[INFORMATION Boundary: Start]

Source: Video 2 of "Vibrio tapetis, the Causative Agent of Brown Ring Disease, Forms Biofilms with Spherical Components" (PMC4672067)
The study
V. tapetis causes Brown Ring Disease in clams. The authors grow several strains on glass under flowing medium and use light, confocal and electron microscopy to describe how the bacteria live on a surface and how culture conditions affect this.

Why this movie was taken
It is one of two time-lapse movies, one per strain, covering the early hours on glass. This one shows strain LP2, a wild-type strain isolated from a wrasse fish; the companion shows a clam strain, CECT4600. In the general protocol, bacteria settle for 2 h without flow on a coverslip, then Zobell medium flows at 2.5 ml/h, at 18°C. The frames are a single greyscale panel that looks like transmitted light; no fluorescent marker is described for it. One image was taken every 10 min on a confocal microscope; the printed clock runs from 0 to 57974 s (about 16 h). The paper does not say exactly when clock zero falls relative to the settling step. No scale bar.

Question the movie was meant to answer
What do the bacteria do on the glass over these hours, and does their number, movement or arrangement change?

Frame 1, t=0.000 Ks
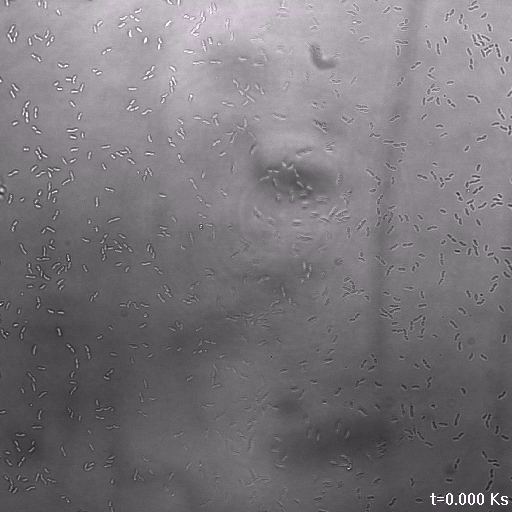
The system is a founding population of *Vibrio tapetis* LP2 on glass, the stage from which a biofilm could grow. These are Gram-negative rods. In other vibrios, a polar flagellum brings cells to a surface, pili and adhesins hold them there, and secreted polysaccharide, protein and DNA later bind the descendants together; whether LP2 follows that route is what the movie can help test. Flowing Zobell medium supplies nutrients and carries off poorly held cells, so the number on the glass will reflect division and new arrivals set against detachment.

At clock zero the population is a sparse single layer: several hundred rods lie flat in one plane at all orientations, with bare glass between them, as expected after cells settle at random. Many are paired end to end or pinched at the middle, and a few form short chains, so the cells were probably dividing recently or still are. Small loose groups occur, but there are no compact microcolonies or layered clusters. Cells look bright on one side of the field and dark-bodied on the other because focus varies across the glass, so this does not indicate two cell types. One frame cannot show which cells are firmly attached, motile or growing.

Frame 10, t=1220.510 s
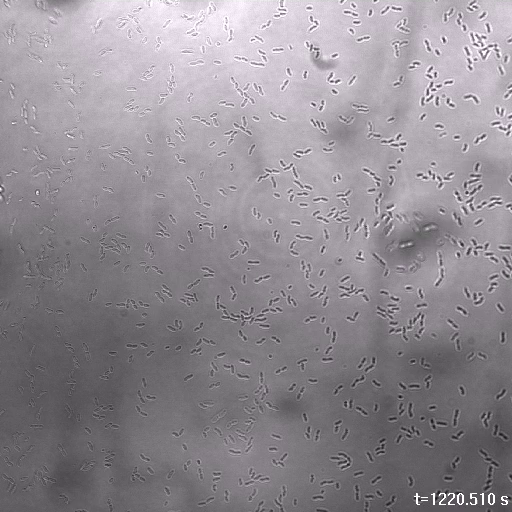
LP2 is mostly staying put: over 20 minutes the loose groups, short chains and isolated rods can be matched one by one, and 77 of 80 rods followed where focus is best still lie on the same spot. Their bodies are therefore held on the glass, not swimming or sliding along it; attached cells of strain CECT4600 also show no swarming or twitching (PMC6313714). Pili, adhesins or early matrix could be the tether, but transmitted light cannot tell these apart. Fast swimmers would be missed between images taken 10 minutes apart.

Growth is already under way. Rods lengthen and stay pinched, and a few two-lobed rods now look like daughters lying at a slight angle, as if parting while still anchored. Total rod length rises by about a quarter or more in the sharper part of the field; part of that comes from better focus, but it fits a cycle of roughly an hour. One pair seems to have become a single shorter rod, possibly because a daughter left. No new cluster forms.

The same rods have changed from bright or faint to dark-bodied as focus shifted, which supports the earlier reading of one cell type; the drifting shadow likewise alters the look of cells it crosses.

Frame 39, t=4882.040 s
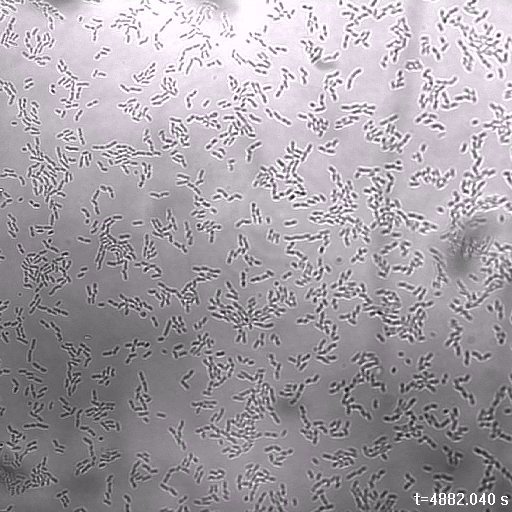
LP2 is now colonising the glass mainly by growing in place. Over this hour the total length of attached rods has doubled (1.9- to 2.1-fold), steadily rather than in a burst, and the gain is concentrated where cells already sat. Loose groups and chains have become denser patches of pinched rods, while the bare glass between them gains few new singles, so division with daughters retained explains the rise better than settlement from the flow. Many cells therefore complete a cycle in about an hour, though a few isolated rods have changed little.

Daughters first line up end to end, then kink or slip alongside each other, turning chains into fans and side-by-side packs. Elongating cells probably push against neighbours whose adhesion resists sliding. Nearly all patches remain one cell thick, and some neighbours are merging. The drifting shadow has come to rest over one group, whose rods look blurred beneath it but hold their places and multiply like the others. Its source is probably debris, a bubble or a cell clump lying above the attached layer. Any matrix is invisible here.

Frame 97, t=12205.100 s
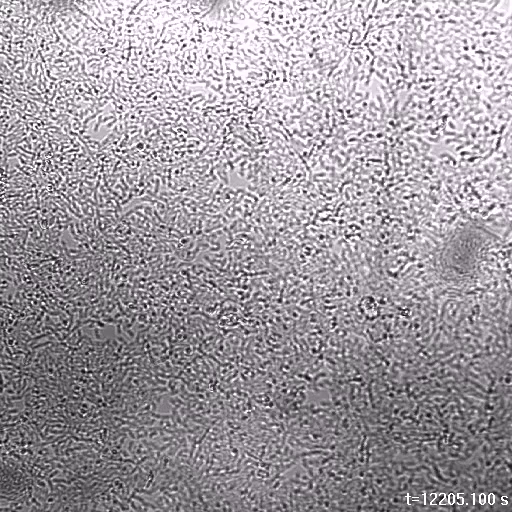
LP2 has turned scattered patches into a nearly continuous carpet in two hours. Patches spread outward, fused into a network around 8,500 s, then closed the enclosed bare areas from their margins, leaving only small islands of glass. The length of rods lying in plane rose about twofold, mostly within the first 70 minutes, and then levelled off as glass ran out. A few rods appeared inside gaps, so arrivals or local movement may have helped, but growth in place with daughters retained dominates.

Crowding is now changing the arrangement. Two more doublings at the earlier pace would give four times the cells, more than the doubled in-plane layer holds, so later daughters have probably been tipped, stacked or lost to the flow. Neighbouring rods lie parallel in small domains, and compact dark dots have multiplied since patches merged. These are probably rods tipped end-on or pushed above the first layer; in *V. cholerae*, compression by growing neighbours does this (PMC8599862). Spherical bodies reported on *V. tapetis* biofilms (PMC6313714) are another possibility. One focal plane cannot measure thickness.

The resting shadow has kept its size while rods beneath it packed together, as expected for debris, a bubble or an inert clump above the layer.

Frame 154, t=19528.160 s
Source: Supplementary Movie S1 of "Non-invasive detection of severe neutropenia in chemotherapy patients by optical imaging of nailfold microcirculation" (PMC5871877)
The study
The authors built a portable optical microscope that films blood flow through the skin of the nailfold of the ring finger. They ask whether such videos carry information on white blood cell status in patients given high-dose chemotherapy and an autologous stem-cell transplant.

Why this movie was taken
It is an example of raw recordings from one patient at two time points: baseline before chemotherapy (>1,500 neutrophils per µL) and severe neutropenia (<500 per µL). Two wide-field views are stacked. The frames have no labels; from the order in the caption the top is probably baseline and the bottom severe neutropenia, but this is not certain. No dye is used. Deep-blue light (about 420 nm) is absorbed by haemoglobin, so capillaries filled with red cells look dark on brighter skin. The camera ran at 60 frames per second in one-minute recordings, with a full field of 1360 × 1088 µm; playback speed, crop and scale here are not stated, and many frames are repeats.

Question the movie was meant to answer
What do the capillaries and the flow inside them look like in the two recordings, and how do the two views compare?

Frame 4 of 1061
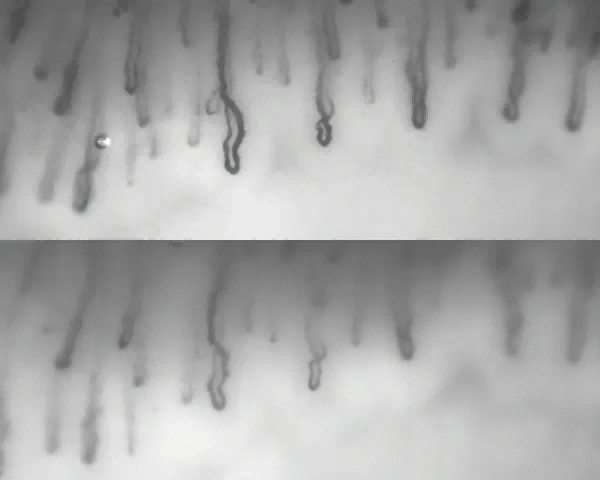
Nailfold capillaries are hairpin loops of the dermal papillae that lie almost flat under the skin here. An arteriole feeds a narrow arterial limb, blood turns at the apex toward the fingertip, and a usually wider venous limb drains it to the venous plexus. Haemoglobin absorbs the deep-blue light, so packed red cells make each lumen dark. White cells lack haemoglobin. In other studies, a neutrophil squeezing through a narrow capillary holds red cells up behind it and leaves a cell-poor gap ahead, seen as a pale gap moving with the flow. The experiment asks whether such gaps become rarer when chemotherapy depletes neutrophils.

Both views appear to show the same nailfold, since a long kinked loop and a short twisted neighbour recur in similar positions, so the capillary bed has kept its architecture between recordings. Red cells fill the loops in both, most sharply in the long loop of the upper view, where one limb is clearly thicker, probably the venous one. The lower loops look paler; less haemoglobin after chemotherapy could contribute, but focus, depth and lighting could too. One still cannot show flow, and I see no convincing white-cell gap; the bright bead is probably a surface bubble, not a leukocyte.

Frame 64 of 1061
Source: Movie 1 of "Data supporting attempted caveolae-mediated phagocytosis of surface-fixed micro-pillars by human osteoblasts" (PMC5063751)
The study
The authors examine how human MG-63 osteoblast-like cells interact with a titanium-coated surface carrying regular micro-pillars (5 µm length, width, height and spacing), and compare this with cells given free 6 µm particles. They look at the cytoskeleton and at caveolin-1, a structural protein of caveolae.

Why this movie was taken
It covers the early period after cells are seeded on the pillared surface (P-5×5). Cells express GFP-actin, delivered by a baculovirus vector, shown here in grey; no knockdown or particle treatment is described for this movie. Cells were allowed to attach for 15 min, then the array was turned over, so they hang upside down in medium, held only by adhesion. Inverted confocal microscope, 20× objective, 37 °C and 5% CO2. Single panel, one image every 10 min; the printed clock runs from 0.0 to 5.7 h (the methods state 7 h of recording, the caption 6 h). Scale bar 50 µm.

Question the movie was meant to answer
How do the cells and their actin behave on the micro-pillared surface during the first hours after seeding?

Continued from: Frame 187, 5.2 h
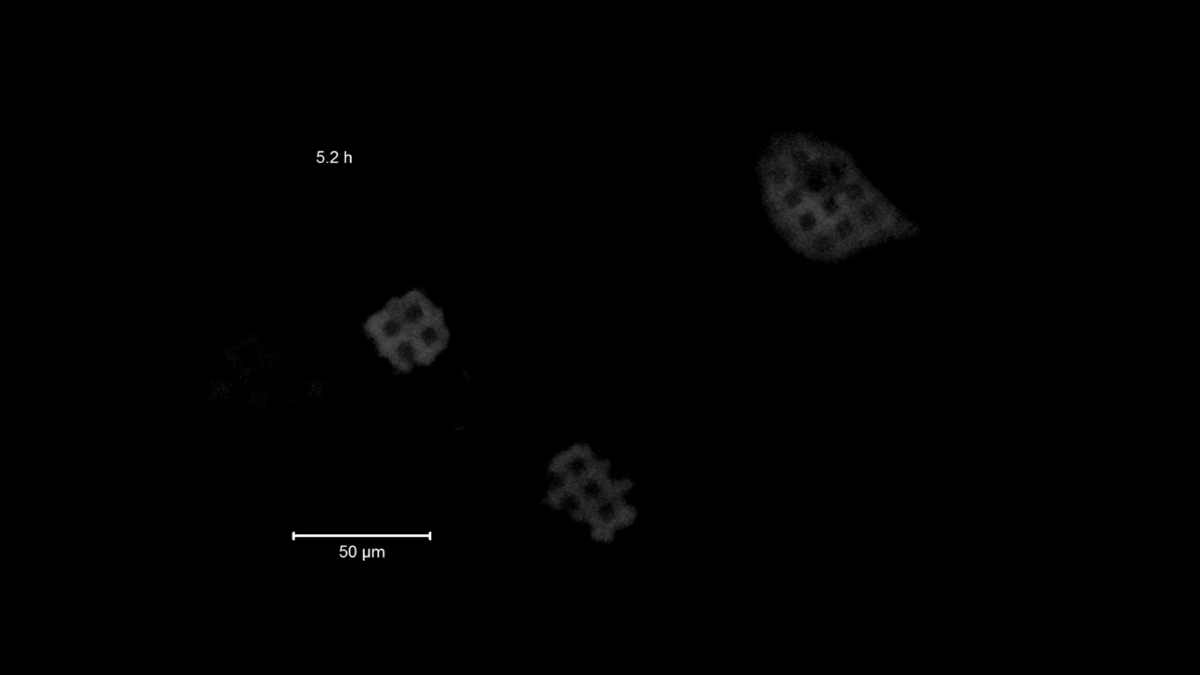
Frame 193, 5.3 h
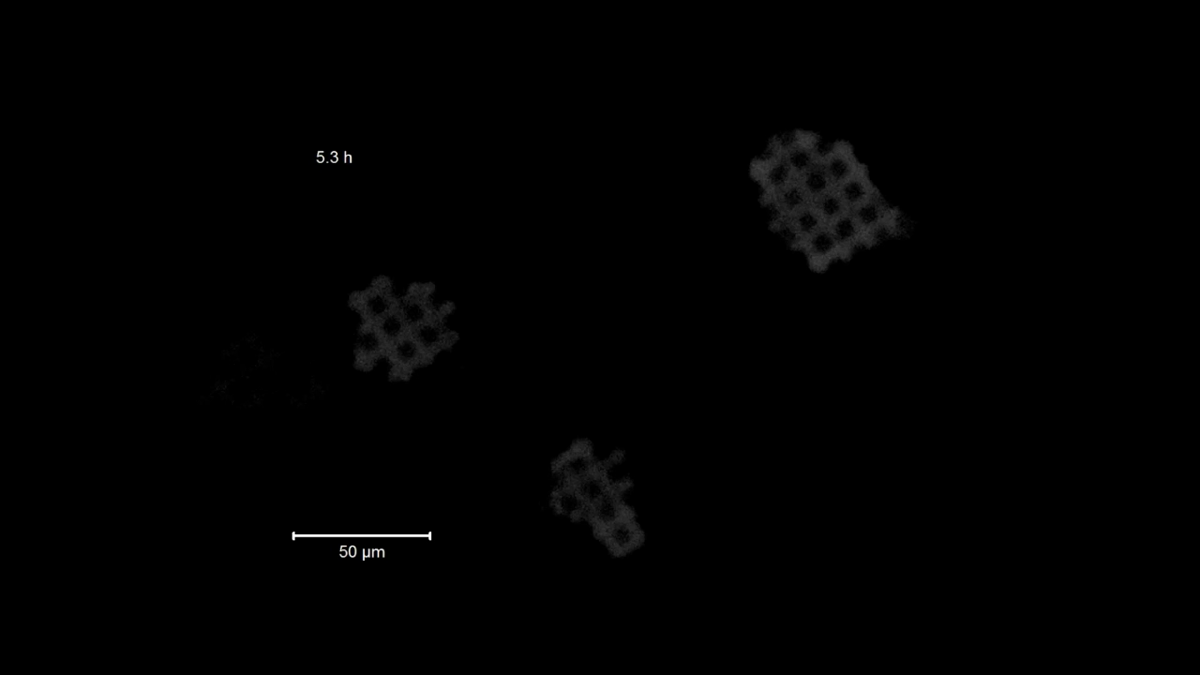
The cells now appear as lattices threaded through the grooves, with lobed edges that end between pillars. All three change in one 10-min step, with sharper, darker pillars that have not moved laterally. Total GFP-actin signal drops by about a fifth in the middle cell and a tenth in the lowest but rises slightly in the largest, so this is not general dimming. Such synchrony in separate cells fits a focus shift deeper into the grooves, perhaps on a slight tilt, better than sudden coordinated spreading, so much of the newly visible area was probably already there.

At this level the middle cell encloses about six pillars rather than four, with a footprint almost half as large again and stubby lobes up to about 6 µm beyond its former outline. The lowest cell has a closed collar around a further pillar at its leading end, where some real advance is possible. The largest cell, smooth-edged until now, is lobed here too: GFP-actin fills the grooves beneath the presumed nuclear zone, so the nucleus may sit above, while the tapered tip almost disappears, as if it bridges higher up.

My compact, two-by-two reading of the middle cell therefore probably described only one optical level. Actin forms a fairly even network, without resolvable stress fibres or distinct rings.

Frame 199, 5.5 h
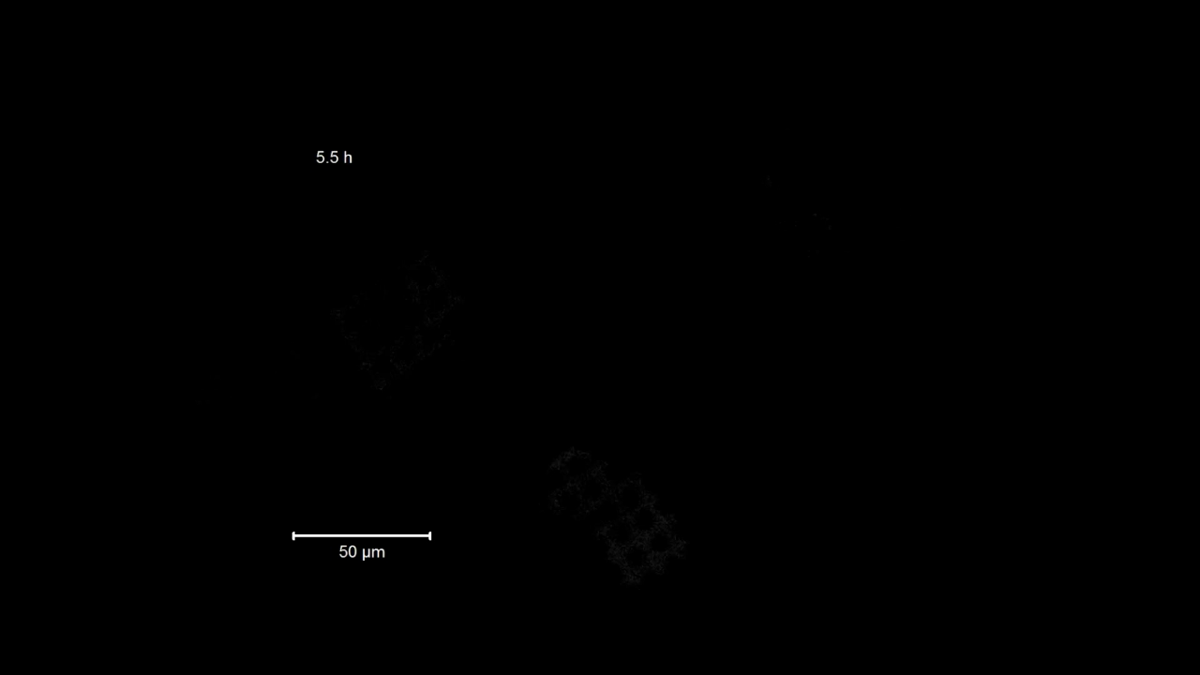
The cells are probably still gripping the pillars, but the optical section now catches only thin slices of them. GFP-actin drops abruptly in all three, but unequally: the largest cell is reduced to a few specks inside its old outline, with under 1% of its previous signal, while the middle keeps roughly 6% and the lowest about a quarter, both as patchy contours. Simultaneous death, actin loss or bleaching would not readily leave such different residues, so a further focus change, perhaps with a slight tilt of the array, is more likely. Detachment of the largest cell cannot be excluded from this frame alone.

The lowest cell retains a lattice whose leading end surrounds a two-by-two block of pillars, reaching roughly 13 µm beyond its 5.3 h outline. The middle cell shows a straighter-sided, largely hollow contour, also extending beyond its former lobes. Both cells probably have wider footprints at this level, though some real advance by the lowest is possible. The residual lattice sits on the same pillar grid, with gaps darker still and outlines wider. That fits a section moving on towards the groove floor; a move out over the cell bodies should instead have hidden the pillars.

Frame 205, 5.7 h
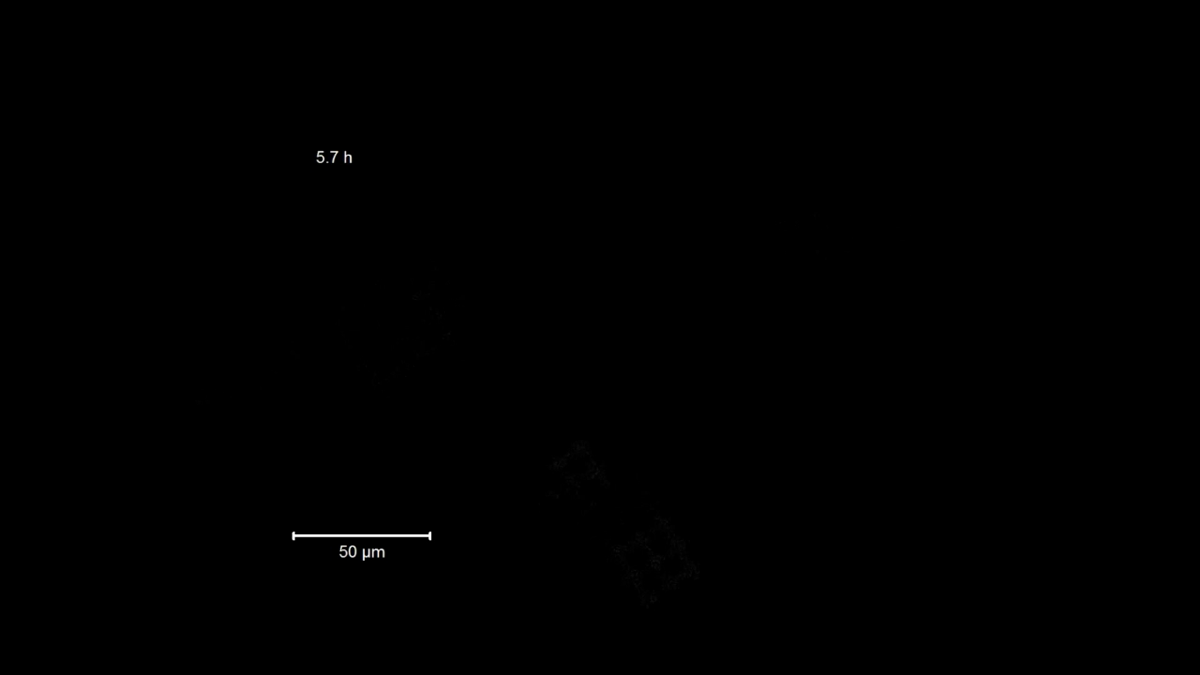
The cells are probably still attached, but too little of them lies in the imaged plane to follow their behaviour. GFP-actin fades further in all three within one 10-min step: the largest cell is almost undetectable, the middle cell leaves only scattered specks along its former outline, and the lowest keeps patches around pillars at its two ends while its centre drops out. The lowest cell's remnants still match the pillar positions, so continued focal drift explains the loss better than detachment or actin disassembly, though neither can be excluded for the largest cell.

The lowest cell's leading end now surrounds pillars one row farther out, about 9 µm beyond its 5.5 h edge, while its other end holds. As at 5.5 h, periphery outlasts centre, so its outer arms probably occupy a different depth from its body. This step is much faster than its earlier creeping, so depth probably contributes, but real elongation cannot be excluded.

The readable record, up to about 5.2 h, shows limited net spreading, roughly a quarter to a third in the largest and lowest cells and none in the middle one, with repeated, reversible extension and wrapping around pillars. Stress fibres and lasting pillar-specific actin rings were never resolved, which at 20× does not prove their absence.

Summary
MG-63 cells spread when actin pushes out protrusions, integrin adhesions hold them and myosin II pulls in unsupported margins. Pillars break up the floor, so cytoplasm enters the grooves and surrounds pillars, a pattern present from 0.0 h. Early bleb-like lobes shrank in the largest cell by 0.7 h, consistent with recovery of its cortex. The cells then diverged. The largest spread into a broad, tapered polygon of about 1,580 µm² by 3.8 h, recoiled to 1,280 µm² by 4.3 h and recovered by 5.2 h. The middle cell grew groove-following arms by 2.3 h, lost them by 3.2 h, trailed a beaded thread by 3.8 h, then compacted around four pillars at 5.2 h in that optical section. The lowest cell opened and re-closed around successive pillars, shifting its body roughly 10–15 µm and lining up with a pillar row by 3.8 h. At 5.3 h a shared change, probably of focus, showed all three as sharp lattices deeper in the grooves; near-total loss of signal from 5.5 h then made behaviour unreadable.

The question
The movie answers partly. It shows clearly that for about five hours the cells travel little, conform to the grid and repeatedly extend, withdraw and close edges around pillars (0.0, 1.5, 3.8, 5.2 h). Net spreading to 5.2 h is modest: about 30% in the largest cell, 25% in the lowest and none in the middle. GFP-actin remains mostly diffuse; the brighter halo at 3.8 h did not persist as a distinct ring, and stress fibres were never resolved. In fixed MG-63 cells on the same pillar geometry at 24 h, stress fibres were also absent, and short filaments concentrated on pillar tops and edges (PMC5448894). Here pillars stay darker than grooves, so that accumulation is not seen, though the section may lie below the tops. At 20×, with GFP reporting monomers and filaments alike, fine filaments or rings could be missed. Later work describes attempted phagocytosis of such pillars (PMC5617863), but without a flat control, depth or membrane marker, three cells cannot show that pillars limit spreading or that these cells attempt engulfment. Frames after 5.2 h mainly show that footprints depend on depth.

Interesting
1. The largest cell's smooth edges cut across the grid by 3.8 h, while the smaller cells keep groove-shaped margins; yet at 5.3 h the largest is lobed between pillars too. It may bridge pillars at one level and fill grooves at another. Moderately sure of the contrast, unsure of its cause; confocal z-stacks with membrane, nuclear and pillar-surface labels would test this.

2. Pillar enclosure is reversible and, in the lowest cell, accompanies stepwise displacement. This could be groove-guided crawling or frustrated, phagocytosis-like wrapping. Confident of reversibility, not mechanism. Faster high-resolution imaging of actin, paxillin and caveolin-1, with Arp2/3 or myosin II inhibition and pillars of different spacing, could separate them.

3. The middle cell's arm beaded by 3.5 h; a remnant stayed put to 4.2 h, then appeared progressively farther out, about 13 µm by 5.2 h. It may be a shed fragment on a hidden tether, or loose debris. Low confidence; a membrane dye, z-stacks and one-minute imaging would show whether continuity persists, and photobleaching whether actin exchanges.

[INFORMATION Boundary: End]

YOUR GOAL:
Working from the data above, extract solely the lines from the one containing "The authors examine" through the one containing "Continued from: Frame 187, 5.2 h", exactly as they appear, both included.

FINISHED EXERCISE:
The authors examine how human MG-63 osteoblast-like cells interact with a titanium-coated surface carrying regular micro-pillars (5 µm length, width, height and spacing), and compare this with cells given free 6 µm particles. They look at the cytoskeleton and at caveolin-1, a structural protein of caveolae.

Why this movie was taken
It covers the early period after cells are seeded on the pillared surface (P-5×5). Cells express GFP-actin, delivered by a baculovirus vector, shown here in grey; no knockdown or particle treatment is described for this movie. Cells were allowed to attach for 15 min, then the array was turned over, so they hang upside down in medium, held only by adhesion. Inverted confocal microscope, 20× objective, 37 °C and 5% CO2. Single panel, one image every 10 min; the printed clock runs from 0.0 to 5.7 h (the methods state 7 h of recording, the caption 6 h). Scale bar 50 µm.

Question the movie was meant to answer
How do the cells and their actin behave on the micro-pillared surface during the first hours after seeding?

Continued from: Frame 187, 5.2 h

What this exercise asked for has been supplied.